- Opening Delimiter -
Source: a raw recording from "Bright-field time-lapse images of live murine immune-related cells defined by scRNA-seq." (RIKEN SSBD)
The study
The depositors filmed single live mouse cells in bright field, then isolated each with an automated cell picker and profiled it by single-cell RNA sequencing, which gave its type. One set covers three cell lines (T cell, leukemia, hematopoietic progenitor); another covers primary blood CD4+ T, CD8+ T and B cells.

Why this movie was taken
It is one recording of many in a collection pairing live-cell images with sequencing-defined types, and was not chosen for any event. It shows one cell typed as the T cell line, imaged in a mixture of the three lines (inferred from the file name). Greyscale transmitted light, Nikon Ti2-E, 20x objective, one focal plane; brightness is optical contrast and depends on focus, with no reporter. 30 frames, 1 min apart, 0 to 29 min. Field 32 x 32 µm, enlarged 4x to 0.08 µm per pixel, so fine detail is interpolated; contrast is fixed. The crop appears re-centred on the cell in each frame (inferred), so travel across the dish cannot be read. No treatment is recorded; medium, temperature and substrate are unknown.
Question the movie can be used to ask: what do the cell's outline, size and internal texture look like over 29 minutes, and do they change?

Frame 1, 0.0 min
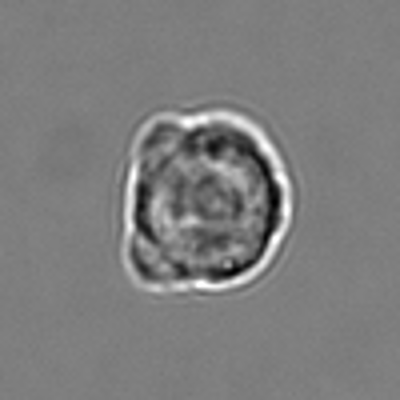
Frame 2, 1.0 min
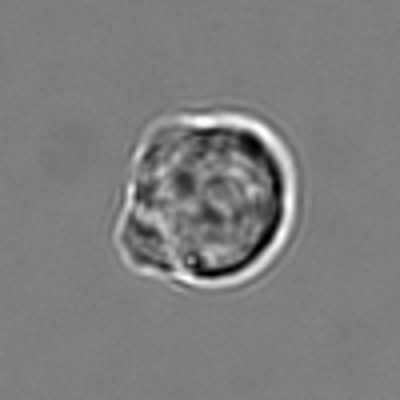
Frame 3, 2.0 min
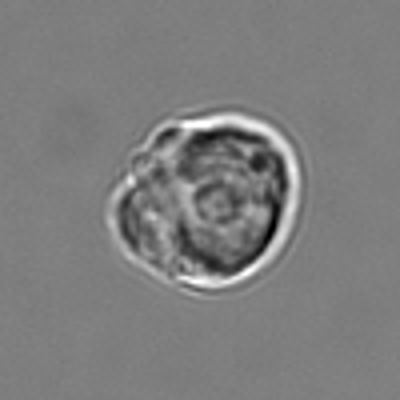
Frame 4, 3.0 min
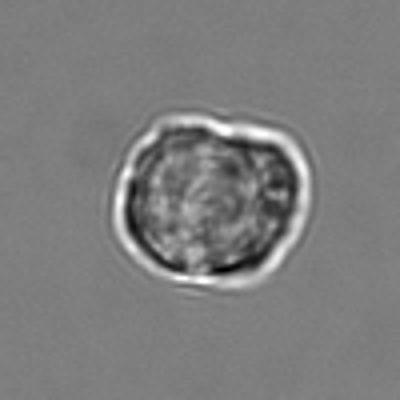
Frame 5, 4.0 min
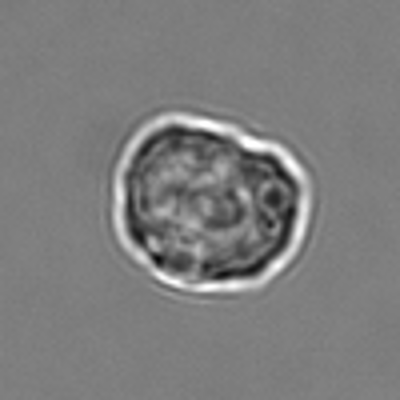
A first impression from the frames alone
Protruding side switches within one minute while interior landmarks seem to stay put. At 2 min the cell has a rounded, sharply bounded body and a wide granular lobe. At 3 min that side is a smooth arc and a cap bulges from the opposite side. A half-turn or roll could mimic this. However, the compact dark body at 2 min already lies on the future cap side, and dark granules sit about 2 µm along that same margin at 3 min. The central ring, though fainter, also stays in roughly the same place. If these are the same structures, the cell truly swapped its yielding side instead of turning over. That would mean cortical tension and cytoplasm were redistributed across a whole cell about 15 µm wide in under 60 s, as in a cortical oscillation.

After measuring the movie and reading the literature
A T cell's bulge appears to swap sides
In one mouse T cell a bulge seemed to jump to the opposite side within a minute, once, but measured against faint background marks the cell more probably moved into the lobe it already had, so the claimed swap is not supported.

What could not be tested comes first. There is one event in one cell, one focal plane and one frame a minute. Stage error was not measured in the same session, and no marker reports myosin, tension or the nucleus. Cause and mechanism are therefore untested.

The change of shape is real. At 2 min this T-line cell carries a broad granular lobe on its left; a minute later that side is smooth and a shoulder stands on the right. The strongest bulge moves from 195 to 27 degrees in the crop, in 1 of 29 steps examined here, and the outline changes more than at any other step of the movie. The background is continuous, so no frame was spliced.

That interior landmarks stayed put is not established. The unrotated interior match is the movie's lowest, 0.16, and the best over rotation, 0.40, lies within the range for unrelated cells, 0.28-0.41. This does not show that they moved, because the measure is weak in motile cells generally. By eye, one dark body may persist within about 1 um after background alignment, which favours the first reader. A half-turn in the plane has no support; a roll out of the plane remains possible.

The excerpting of the data could have produced the apparent switch, because the crop is re-centred on the cell. Background marks shift by 2.15 um between the two frames. Against them the right rim retreats 1.16 um and the lobed left side advances 1.60 um, with 31.4 um2 gained on the left and 0.4 on the right. The simplest reading is that the cell moved into its existing lobe and left a shoulder behind.

Several measurements weaken this. Such shifts are common (up to 2.64 um in this movie, 3.62 um in another) and tend to reverse, as jitter would. A round T cell from another plate reaches 1.32 um in 1 of 29 steps, though never more than 8 pixels sideways against 24 here. If more than about half of the shift were stage error, the right rim would be static or advancing. The movement reverses two minutes later, and the halo evidence is faint in frame 4. I therefore put this reading at about 60%.

Large jumps of the bulge occur in 9, 16 and 12 of 29 steps in the three motile T cells scored, near the third expected by chance. Rim advance against the background was measured only in this cell.

The record reports nothing of this, and no paper was found. The nearest opened paper, PMC2808253, describes nocodazole-treated T cells moving by sequential blebs with cytoplasm flowing into them and frequent turning. What remains is one apparently untreated case of a known kind; whole-cell tension reversal is unsupported.

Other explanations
1. Partial roll or out-of-plane turn, alone or contributing (about 20%). For: interior pattern poorly matched; +12 deg fits better than 0 with the rim included (0.46 against 0.31). Against: no support for an in-plane half-turn; the mirrored match (0.43) is slightly below the direct one (0.46), a difference too small to decide.
2. Left lobe retracts and a separate bulge grows on the right (about 15%). For: it is what the crop shows; large jumps are frequent; it holds if more than about half of the shift is stage error. Against: no right-side advance in the background frame.
3. True cortical oscillation or whole-cell tension reversal (about 3%). For: the direction change is real in the crop, and one dark landmark may persist. Against: no cap advance against the background; jump counts near chance; no periodicity shown. Not testable at 1-min sampling.
4. Spliced frame or focus change (about 2%). Against: background texture continuous at all 29 steps (r 0.74-0.84); halo stays sharp.

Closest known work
Nearest opened: PMC2808253 (passages). Nocodazole-treated CCRF-CEM T cells and human T-lymphoblasts extend sequential blebs, move progressively with cytoplasm flowing towards the blebbing area, and turn often. Same: T-lineage cell apparently moving into a lobe. Differs: drug, human cells, faster imaging; our lobe is not proven to be a bleb. PMC7028084 (passages): Arp3-knockdown mouse T cells show blebbing migration with transient balloon-like protrusions; knockdown, fluorescence. PMC5010735 (passages): zebrafish progenitors alternate runs with bleb-rich tumbles and reorient. PMC2705188 (passages): unattached cells contract on microtubule depletion. Bornens 1989 (lymphoblast cortical oscillation) and Paluch 2005 (shape oscillation) were seen only in reference lists, not opened: leads only. PMC4328143: abstract only. Left as new: only that one apparently untreated mouse T-line cell (no treatment recorded) shows such a step in bright field; no new mechanism.

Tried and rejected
Rotation registration of the interior: indecisive (3-4 best 0.40 against 0.28-0.41 for unrelated cells), although it finds clear matches in quiet steps (0.66 for frames 10-11). Planned synthetic half-turn control was not run. LoG tracking missed the visible dark body. First background-spot search hit its window limit in frames 4-5 and was replaced. Solidity insensitive (0.98-0.99). Same-session stage control and background-frame rims in the other motile cells: not run. Searches 36 and 38 refused.

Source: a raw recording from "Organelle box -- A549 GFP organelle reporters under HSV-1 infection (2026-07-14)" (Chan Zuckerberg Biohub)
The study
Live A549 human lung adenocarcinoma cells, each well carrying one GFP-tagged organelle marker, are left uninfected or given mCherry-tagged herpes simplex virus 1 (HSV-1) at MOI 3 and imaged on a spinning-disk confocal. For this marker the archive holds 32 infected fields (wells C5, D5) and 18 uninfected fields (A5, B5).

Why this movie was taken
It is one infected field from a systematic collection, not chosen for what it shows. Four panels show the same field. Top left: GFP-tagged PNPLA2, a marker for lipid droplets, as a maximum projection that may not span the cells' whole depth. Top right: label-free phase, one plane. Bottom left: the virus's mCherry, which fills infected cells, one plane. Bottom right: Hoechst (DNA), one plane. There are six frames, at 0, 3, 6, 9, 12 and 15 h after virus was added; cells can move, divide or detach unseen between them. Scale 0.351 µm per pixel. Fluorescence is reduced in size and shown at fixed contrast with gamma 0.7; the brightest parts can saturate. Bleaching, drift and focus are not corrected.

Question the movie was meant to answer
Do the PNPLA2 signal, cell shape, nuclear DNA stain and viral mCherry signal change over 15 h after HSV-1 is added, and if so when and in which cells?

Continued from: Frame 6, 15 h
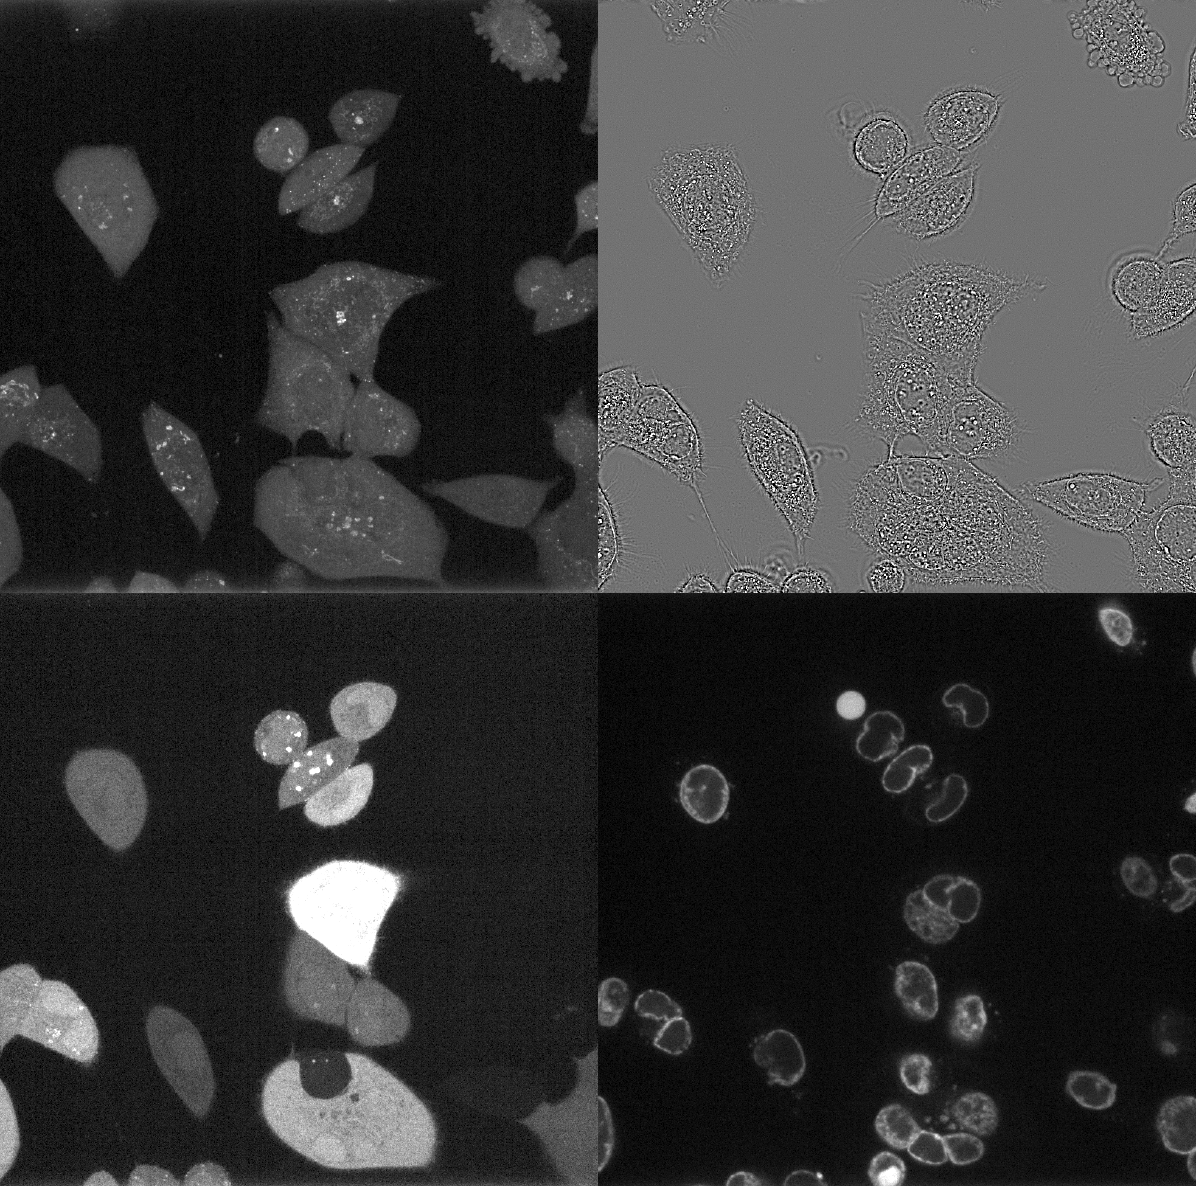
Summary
HSV-1 delivers its genome to the nucleus, expresses its genes and replicates there, displacing host chromatin; viral glycoproteins at the cell surface can fuse neighbours. At 0 h these A549 cells are spread, without detectable mCherry, and carry PNPLA2 puncta over an uneven soluble pool. By 3 h many have contracted, still without mCherry, while uninfected cells spread further. At 6 h mCherry appears, some nuclei have chromatin rims, and the central binucleate cell and most of the large lower mass have probably formed by fusion. From 9 to 12 h, mCherry spreads unevenly through the field, and two contracted cells that were barely positive at 9 h re-spread as their signal climbs. By 15 h many nuclei are hollow shells, probably filled by replication compartments, yet most infected cells remain attached and intact. One cell without detectable mCherry is blebbing, probably dying. PNPLA2 puncta persist, but at 12 h several infected cells also show it in nets or strands, and by 15 h it sits in fewer, coarser bodies. Droplets may be clustering, merging or being partly consumed; the enzyme's position alone cannot distinguish these.

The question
Largely answered. mCherry clearly changes: absent at 0 and 3 h, detectable at 6 h, then rising through 15 h, first in the central cell, one upper cell, an elongated cell at the left and the large mass. Hoechst moves to nuclear rims from 6 h, in about 60% of measurable nuclei by 15 h against 5% or fewer in uninfected fields, and sometimes before mCherry is detectable. Shape changes by 3 h: this and two other infected fields lost 8 to 16% of their cell-covered area while three uninfected fields gained 7 to 16%, so the contraction goes with virus exposure. Rounding, probable fusion and re-spreading follow. PNPLA2 changes least consistently: bright bodies coarsen between 6 and 15 h in all three infected fields but shrink slightly in the uninfected ones, with nets and strands at 12 h. Its haze dims by about a quarter in uninfected cells too, so dimming is not evidence of infection.

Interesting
1. Nuclei sharing cytoplasm stay out of step. In the central cell one is cleared from 9 h while the other keeps filled chromatin to 15 h; the large mass also holds both kinds. The second nucleus may have received few genomes or resisted replication. Moderately sure of the difference, less of fusion; test with membrane labelling, frequent imaging and ICP8 staining.

2. PNPLA2 passes through a thread-like stage. At 12 h it outlines nets or strands in two re-spread cells whose mCherry has only just risen, and by 15 h these are mostly replaced by coarse bodies; other infected fields show similar threads. The enzyme may move onto endoplasmic reticulum or onto rows of small droplets that then merge. In the large mass one 15 h body is a ring, and small mCherry holes lie near the cluster, hinting at real droplet growth, though the two channels' planes differ. Fairly sure of the threads, unsure of cause; test with a neutral-lipid dye and an endoplasmic reticulum marker in matched z-stacks, with and without an ATGL inhibitor.

3. The rounded upper cell forms mCherry aggregates early, but its diffuse signal rises only about 40% from 9 to 15 h, while two neighbours without large aggregates rise five- to sixfold and overtake it. It may be sequestering reporter in lysosomes or stalling infection. Fairly sure of the pattern, unsure of cause; test with LAMP1, LC3 and capsid staining.
- Closing Delimiter -
## WHAT THE EXERCISE ASKS:
Reproduce the listing above exactly from the line containing "Frame 1, 0.0 min" up to and including the line containing "Frame 5, 4.0 min", omitting any images and everything outside those lines.

## ANSWER TO THIS PROBLEM:
Frame 1, 0.0 min
Frame 2, 1.0 min
Frame 3, 2.0 min
Frame 4, 3.0 min
Frame 5, 4.0 min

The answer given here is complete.